▶ **Work task**
Within the records below, find each line that holds the string "taken", then copy it.
+-------+
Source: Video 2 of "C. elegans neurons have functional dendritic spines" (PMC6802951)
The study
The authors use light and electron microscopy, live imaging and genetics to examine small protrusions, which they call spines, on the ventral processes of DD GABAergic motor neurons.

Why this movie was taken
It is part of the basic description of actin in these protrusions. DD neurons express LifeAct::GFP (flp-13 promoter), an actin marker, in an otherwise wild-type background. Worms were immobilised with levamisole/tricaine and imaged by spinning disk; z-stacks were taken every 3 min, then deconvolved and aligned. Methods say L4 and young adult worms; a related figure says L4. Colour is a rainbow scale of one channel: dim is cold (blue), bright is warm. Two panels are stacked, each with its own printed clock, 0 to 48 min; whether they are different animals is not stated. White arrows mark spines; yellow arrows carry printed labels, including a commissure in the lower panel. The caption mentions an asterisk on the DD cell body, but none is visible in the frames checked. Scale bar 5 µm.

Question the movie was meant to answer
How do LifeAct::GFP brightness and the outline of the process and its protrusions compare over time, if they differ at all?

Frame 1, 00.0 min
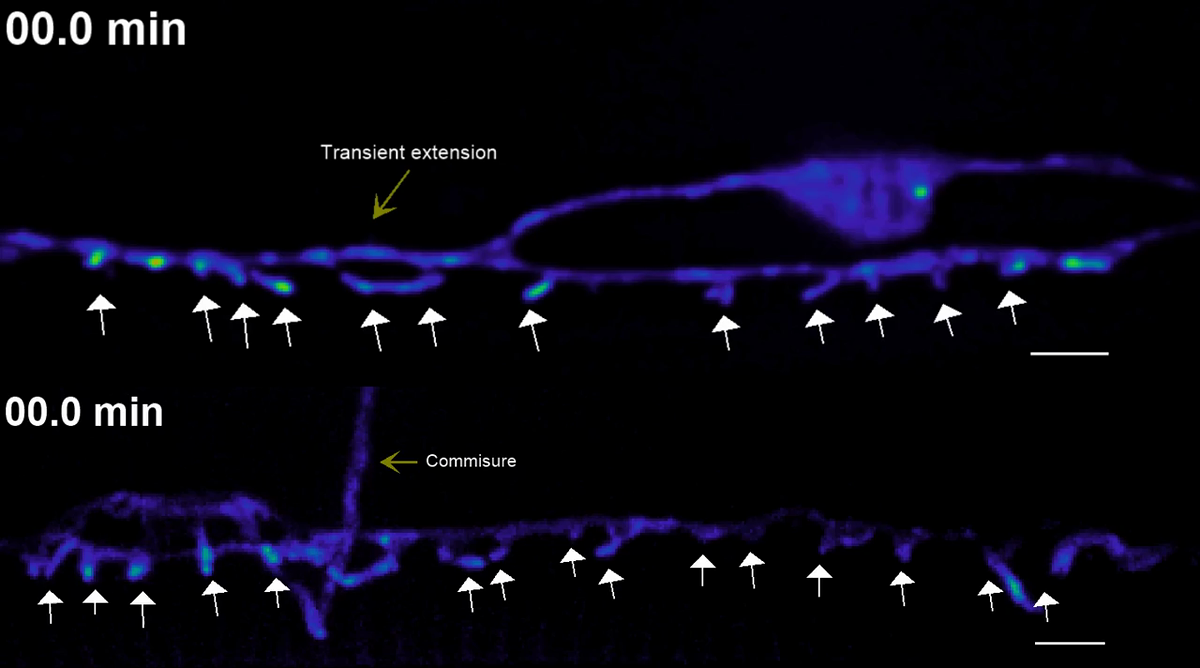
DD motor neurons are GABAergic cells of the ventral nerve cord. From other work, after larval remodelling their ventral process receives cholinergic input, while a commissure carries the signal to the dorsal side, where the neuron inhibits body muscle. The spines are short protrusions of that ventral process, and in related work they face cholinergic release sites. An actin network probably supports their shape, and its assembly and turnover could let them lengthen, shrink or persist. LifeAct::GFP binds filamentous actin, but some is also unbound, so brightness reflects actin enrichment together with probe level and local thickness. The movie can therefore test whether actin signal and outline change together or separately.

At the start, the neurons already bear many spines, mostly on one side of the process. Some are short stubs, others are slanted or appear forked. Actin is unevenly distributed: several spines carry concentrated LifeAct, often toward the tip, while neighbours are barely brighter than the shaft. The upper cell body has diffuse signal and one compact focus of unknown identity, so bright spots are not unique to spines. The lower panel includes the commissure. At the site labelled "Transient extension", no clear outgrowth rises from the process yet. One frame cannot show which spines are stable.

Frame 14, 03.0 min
+-------+
▶ **Written reply**
Why this movie was taken
It is part of the basic description of actin in these protrusions. DD neurons express LifeAct::GFP (flp-13 promoter), an actin marker, in an otherwise wild-type background. Worms were immobilised with levamisole/tricaine and imaged by spinning disk; z-stacks were taken every 3 min, then deconvolved and aligned. Methods say L4 and young adult worms; a related figure says L4. Colour is a rainbow scale of one channel: dim is cold (blue), bright is warm. Two panels are stacked, each with its own printed clock, 0 to 48 min; whether they are different animals is not stated. White arrows mark spines; yellow arrows carry printed labels, including a commissure in the lower panel. The caption mentions an asterisk on the DD cell body, but none is visible in the frames checked. Scale bar 5 µm.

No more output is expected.